* _WORK ORDER_
Starting at the top of the data and ending with the line that holds "Continued from: Frame 361, 12.5 h", transcribe each line exactly; include both ends.

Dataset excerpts
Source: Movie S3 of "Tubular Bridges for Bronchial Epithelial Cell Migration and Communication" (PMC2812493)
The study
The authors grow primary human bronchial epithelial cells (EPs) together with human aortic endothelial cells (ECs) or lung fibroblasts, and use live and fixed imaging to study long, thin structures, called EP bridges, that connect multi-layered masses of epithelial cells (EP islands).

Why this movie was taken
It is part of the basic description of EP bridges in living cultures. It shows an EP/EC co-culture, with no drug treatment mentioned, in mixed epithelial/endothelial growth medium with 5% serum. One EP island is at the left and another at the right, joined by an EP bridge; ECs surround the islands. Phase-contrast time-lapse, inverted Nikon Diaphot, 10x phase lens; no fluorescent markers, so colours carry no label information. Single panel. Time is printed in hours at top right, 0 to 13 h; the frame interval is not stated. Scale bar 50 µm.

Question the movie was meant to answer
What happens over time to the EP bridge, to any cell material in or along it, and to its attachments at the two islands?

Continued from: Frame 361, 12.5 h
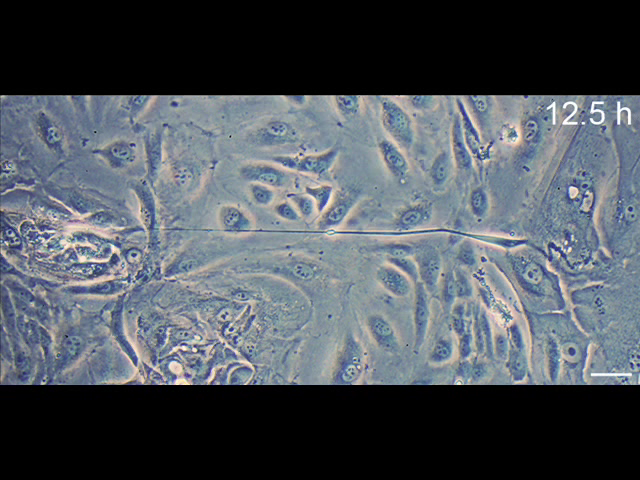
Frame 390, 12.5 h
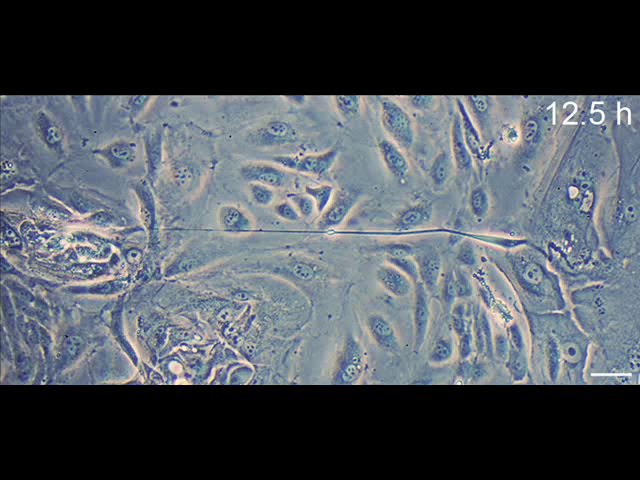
The system has not visibly changed: the spindle, the bead behind it, both attachments and the surrounding endothelial cells all hold their positions. The clock still reads 12.5 h, so this is probably one recorded image held on screen, and it does not show that the spindle has stopped at the far cells.

The still view does suggest that the far load path has changed since 9 h. The bright halo then ended at the bend, but it now continues past it along the spindle, and only the last 30 µm or so is a thin, dark, curved strand running into the ragged material among the flat cells. The bridge probably now stays raised as far as the spindle's tip and descends there, although a thick cell body would also produce a halo. The nearly straight course beyond the bend fits tension reaching farther toward the anchorage, with the bend still held sideways by a contact.

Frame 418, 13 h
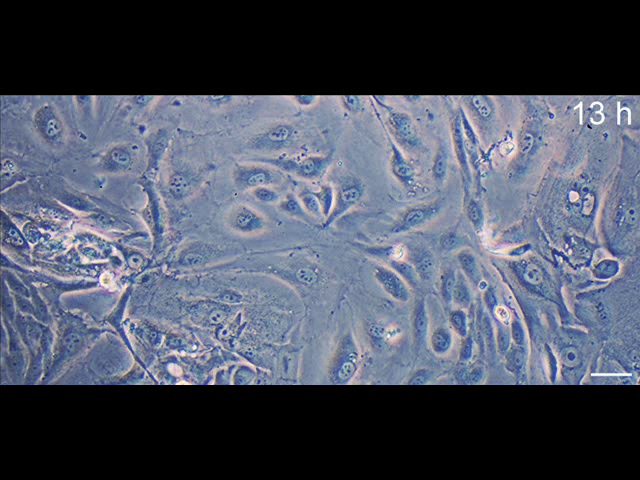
The bridge has broken or pulled free, and the tension it carried has probably drawn its material to the far end. Within half an hour the whole span is gone, with no new loose thread over the endothelial cells; the fine line below its former course follows a cell border already present at 12.5 h. A soft, bright mass now sits just behind the former spindle, probably the recoiled thick section. It is out of focus, so it probably lies above the flat cells, which supports a suspended cable.

The far anchorage outlasted the span: a shorter, dark spindle body keeps its tip where it was beside the flat far cells, consistent with a stretched cell relaxing once unloaded. The bend contact did not hold its section, so it guided the cable rather than firmly anchoring it.

The bright, rounded body at the left island's lower margin lies about 60 µm from the old root, where an elongated cell lay at 12.5 h. A gap has opened beside it, so it is more probably that cell rounding up than the left stump. A short dark process in line with the old bridge remains near the root and may be the stump, or another cell's process. Another rounded, bright body has appeared just below the former mid-span and could be a rounded cell or bridge material. The thin left span is the likeliest failure point, but neither the rupture nor its trigger was recorded.

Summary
Bronchial epithelial cells pile into islands that pull on a shared bridge, while endothelial cells move largely independently beneath it. At 0 h the bridge is already complete, about 520 µm long and straight, as expected of a cable under tension. By 2.5 h the far cells had moved outward and the bridge had lengthened. The images seem aligned on the left root, so which island moved is uncertain. By 5 h the far cells had shifted sideways, and the last stretch curved and kinked while the main span stayed straight.

A spindle of cell material that began near the left island travelled one way, about 400 µm in 12 h. Early on it was probably partly carried by the lengthening bridge, but it gained on a mark ahead of it by 2.5 h. From 6.5 to 9 h it moved between nearly fixed ends, at up to 50 µm/h, and from 10 to 12 h it averaged about 75 µm/h, so a migrating cell is likeliest. The left island repeatedly changed shape, yet its root held through 12.5 h. By 13 h the span was gone, its thick part probably recoiled to the far end.

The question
The movie answers partly. The bridge persists for at least 12.5 h, lengthens early (0–2.5 h), changes its far path (2.5–12 h) and is lost by 13 h. Material clearly moves along it from the left island toward the far cells; 0, 2, 5, 10 and 12 h show this, with 6.5–9 h the best evidence against simple pulling. The frames do not show whether it is a cell or cytoplasm, inside or on the bridge, or whether it entered the far island. Both attachments survive extensive remodelling, although the far one was briefly uncertain at 10 h. The site and cause of failure were not recorded. In another movie of this study a retracting bridge is caught at 2 h as a straight, blunt stump on one island; no such long stump is seen here.

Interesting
1. The spindle moves in one direction at uneven speed. Transport may be guided by tension or by a difference between the islands. The direction is certain here, but its cause is a guess from one bridge. Nuclear and membrane labels, tracked across many bridges, would identify the traveller and test for bias.

2. The left island alternates between a compact, refractile mass (5, 9 h) and a flatter one (8 h). Actomyosin cycles may vary the bridge's tension. The shape changes are clear, but a link to tension or transport is weak. Faster imaging with a myosin reporter, a deformable substrate and blebbistatin would test it.

3. The bridge is lost within an hour of the spindle nearing the far cells, leaving the left span thin. Moving material away may weaken the span, or the timing may be coincidence; confidence is low. Laser cutting of thin and thick stretches, with recoil measured, and rapid imaging of spontaneous breaks would distinguish these.

* _OUTPUT_
Source: Movie S3 of "Tubular Bridges for Bronchial Epithelial Cell Migration and Communication" (PMC2812493)
The study
The authors grow primary human bronchial epithelial cells (EPs) together with human aortic endothelial cells (ECs) or lung fibroblasts, and use live and fixed imaging to study long, thin structures, called EP bridges, that connect multi-layered masses of epithelial cells (EP islands).

Why this movie was taken
It is part of the basic description of EP bridges in living cultures. It shows an EP/EC co-culture, with no drug treatment mentioned, in mixed epithelial/endothelial growth medium with 5% serum. One EP island is at the left and another at the right, joined by an EP bridge; ECs surround the islands. Phase-contrast time-lapse, inverted Nikon Diaphot, 10x phase lens; no fluorescent markers, so colours carry no label information. Single panel. Time is printed in hours at top right, 0 to 13 h; the frame interval is not stated. Scale bar 50 µm.

Question the movie was meant to answer
What happens over time to the EP bridge, to any cell material in or along it, and to its attachments at the two islands?

Continued from: Frame 361, 12.5 h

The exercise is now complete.